# TASK TO COMPLETE:
Lines in the entries below where the word "regulates" shows up should each be copied.
BEGIN DATA PROVIDED
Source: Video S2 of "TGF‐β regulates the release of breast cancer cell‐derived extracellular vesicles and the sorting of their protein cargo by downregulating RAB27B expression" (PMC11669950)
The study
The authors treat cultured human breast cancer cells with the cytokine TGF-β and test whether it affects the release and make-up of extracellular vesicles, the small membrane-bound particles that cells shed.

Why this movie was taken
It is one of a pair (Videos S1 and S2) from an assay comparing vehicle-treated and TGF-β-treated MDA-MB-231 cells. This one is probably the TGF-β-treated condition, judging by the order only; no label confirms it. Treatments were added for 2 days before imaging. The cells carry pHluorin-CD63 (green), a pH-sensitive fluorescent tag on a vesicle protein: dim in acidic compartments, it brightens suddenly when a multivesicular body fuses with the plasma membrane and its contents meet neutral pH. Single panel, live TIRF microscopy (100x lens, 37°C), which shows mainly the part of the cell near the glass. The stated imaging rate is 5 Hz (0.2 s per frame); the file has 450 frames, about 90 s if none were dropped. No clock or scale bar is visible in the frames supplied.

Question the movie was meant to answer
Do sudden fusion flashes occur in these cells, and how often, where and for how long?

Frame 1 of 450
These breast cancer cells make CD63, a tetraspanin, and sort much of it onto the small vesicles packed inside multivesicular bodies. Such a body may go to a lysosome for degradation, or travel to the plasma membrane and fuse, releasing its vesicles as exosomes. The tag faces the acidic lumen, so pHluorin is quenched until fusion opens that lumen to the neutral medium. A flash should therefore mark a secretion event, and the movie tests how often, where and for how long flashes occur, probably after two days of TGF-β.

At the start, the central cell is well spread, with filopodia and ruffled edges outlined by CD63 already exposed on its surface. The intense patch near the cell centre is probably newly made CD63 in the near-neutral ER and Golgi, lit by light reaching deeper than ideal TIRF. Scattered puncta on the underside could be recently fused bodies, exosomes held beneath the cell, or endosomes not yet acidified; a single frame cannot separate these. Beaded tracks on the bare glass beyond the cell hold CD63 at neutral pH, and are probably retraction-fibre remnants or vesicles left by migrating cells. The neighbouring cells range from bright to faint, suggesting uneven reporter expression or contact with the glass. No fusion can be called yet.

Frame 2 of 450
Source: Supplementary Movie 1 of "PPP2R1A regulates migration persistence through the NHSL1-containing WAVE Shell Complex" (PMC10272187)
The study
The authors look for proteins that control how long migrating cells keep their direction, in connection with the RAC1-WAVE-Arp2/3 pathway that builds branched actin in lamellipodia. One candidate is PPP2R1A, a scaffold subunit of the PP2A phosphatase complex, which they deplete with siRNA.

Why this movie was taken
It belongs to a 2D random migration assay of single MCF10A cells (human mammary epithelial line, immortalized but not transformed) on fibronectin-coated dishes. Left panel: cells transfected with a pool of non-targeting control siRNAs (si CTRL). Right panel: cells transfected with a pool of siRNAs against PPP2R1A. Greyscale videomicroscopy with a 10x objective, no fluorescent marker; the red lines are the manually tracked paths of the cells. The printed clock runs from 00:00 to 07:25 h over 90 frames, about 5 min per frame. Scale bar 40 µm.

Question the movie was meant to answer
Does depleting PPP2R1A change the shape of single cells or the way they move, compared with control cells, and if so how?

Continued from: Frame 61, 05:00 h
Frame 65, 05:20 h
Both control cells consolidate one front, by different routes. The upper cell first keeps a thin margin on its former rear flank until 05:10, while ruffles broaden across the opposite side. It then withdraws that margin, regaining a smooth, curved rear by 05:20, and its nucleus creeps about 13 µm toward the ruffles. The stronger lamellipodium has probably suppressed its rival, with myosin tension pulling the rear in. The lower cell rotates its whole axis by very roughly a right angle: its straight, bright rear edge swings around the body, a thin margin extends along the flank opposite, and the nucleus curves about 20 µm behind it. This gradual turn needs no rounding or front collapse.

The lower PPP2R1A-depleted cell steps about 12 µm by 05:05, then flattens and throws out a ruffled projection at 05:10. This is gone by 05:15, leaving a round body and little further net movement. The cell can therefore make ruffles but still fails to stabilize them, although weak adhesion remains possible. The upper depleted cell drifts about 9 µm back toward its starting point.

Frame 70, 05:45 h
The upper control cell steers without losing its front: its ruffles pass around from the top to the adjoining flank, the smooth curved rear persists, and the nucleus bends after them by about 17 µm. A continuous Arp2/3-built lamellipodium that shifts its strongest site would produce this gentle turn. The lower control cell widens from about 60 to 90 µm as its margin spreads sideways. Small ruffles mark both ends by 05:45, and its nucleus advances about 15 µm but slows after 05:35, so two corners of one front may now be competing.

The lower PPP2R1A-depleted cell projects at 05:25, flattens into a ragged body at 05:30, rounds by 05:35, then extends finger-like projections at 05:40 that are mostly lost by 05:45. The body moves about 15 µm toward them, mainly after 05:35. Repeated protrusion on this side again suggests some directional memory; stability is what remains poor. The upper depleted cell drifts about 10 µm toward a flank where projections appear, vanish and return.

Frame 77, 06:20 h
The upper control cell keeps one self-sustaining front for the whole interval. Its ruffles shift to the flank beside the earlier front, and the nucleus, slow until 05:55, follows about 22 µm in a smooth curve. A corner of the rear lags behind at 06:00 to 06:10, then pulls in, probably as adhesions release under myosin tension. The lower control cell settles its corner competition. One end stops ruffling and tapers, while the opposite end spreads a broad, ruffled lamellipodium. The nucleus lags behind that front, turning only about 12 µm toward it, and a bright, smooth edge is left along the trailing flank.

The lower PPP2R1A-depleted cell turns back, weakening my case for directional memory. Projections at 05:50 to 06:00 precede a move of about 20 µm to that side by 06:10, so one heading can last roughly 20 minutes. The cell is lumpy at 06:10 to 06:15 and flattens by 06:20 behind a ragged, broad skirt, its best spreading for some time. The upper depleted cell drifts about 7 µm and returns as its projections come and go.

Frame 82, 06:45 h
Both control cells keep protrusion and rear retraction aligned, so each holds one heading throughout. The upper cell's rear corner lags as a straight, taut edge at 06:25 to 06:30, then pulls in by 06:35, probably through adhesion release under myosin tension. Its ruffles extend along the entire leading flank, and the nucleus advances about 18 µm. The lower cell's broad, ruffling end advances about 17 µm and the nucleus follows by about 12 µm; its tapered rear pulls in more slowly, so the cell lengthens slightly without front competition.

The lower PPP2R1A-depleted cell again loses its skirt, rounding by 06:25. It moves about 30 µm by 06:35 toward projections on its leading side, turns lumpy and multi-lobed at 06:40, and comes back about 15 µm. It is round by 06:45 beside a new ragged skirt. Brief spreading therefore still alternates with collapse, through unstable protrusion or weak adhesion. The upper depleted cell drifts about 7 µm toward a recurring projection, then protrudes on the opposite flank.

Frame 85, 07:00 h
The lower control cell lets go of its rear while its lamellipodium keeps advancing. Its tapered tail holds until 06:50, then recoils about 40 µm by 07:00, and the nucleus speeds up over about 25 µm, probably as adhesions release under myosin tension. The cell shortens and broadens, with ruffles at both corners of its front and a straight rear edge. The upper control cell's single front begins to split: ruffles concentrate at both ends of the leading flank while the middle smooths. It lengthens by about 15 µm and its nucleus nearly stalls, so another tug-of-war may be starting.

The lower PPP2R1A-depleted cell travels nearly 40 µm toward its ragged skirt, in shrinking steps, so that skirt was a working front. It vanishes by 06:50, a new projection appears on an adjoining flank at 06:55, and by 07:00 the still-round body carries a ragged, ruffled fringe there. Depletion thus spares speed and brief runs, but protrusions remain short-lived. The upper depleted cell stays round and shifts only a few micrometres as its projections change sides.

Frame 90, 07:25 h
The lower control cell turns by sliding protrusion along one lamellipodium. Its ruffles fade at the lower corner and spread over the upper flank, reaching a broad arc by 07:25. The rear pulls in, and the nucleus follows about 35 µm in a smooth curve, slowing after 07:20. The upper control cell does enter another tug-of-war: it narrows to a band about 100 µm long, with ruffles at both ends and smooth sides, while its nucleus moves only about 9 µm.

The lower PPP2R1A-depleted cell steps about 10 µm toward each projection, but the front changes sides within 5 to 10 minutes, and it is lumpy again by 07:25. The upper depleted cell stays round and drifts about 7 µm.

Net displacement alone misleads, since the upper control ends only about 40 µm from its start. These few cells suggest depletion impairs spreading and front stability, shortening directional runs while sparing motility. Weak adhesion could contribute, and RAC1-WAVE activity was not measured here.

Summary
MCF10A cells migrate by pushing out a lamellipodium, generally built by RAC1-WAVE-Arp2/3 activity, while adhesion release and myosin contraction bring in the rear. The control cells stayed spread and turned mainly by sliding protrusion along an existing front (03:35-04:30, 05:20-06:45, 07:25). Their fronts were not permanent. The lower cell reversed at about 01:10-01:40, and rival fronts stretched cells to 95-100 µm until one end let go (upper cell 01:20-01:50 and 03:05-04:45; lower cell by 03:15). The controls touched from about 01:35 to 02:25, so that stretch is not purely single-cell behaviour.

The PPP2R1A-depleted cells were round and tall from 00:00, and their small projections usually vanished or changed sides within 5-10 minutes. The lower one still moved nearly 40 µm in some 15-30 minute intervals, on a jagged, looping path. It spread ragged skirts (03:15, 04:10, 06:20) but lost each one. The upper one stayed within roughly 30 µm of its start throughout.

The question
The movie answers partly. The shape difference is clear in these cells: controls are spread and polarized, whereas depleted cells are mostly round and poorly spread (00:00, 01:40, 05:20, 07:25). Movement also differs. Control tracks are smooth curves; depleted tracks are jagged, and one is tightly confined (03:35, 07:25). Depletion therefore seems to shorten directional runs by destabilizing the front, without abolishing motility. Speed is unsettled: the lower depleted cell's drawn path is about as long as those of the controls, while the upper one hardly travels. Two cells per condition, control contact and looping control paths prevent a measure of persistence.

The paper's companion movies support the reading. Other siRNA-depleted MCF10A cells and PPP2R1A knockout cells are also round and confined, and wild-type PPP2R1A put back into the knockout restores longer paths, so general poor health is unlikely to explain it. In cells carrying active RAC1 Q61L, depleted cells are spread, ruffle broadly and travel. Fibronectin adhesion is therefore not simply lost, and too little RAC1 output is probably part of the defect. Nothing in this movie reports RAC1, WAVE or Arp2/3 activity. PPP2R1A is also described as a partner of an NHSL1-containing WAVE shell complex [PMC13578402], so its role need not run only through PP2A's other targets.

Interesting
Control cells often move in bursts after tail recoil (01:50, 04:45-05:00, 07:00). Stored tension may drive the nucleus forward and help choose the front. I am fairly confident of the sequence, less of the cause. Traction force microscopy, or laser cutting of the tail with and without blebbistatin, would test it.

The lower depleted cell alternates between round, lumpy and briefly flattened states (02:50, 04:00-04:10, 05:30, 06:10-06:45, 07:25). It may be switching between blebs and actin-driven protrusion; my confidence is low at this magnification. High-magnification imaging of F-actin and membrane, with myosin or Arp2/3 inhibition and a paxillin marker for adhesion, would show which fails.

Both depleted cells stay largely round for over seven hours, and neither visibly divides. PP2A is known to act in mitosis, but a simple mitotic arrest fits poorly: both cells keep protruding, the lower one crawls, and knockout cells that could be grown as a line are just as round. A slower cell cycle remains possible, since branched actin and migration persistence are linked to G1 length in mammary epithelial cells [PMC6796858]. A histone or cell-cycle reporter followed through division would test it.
END DATA PROVIDED
# ANSWER SECTION:
Source: Video S2 of "TGF‐β regulates the release of breast cancer cell‐derived extracellular vesicles and the sorting of their protein cargo by downregulating RAB27B expression" (PMC11669950)
Source: Supplementary Movie 1 of "PPP2R1A regulates migration persistence through the NHSL1-containing WAVE Shell Complex" (PMC10272187)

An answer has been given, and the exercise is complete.